Background: To assess the efficacy of 24- or 48-week peginterferon/ribavirin treatment of Taiwanese patients with chronic hepatitis C virus genotype-1b (HCV-1b) infection, and to identify subgroups of patients in whom the 48-week treatment has benefits.
Methods: We assigned 60 patients receiving peginterferon-alpha-2b (80-100 mcg/week) plus ribavirin (1000-1200 mg/day), depending on body weight, for 24 or 48 weeks, with a 3:1 randomization ratio.
Results: The sustained virological response (SVR) rate was significantly higher in the 48-week (80.0%, 12/15) than in the 24-week group (48.9%, 22/45, P < 0.05).
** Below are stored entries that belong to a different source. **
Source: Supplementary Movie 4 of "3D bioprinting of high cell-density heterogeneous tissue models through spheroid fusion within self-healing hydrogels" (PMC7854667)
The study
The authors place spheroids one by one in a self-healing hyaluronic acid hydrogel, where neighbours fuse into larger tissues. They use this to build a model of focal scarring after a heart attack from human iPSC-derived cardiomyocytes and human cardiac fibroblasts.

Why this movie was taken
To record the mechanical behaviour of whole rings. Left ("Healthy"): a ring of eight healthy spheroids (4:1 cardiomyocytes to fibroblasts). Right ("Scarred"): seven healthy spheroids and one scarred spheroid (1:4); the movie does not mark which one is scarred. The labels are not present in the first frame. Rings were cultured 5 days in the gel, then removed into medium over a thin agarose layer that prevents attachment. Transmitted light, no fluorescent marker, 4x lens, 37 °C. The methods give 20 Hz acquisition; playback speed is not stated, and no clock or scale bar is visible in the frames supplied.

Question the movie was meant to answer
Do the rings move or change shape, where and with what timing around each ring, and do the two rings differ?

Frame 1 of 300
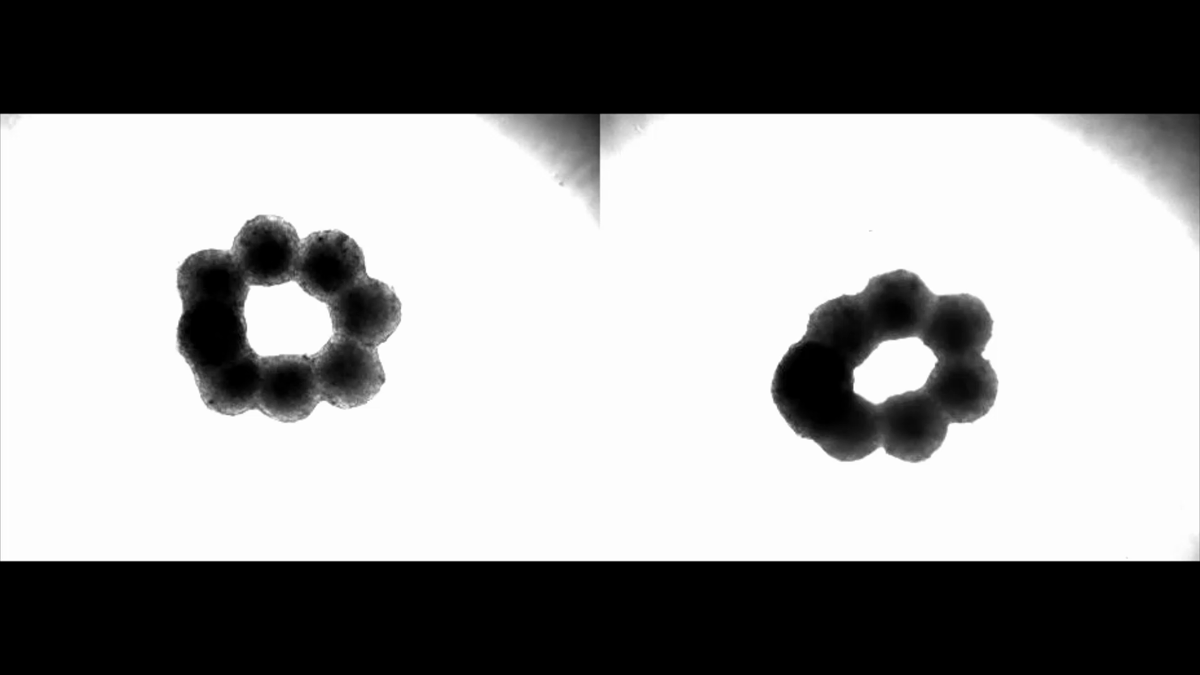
Each ring is a small closed loop of engineered heart muscle. iPSC-derived cardiomyocytes generally beat without outside pacing: an action potential brings in calcium, sarcomeres shorten, and gap junctions pass the excitation to neighbours. Cardiac fibroblasts do not twitch, but they hold the tissue together by pulling on it and depositing matrix. In the scarred spheroid, where fibroblasts outnumber cardiomyocytes four to one, active force should be weak and conduction probably slow or blocked, although excitation could still travel the other way around the loop. Because agarose prevents attachment, shortening can show directly as movement of the ring, so the movie tests whether the spheroids pull together and whether one fibrotic unit disturbs this.

After five days of culture, the spheroids have fused into continuous tissue: broad necks join neighbours and both central holes remain open, yet the scalloped outlines show that rounding into a smooth ring is incomplete. The healthy ring's eight units can still be told apart, whereas on one side of the scarred ring they have merged into a bulky, opaque mass. That opacity reflects thick or dense tissue and does not identify the scarred spheroid, since the healthy ring also has a very dark segment. A single frame cannot show whether either ring is contracting or relaxed.

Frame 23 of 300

The 60 patients were classified into two subgroups according to the presence of unfavorable baseline predictors: viral loads > or = 400,000 IU/ml or a hepatic fibrosis score of 3-4. In 19 patients without an unfavorable predictor, the SVR rate was comparable in the 24-week (78.6%) and 48-week (75.0%) groups; in patients with either unfavorable predictors, the SVR rate was significantly higher in the 48-week (81.1%, 9/11) than in the 24-week group (36.7%, 11/30, P = 0.015). The discontinuation rate was significantly higher in the 48-week (20.0%, 3/15) than in the 24-week group (2.2%, 1/45, P < 0.05).
Conclusion: A 48-week course of peginterferon-alpha-2b/ribavirin was more effective than a 24-week course in Taiwanese HCV-1b patients, mainly in those with high viral loads and/or advanced hepatic fibrosis.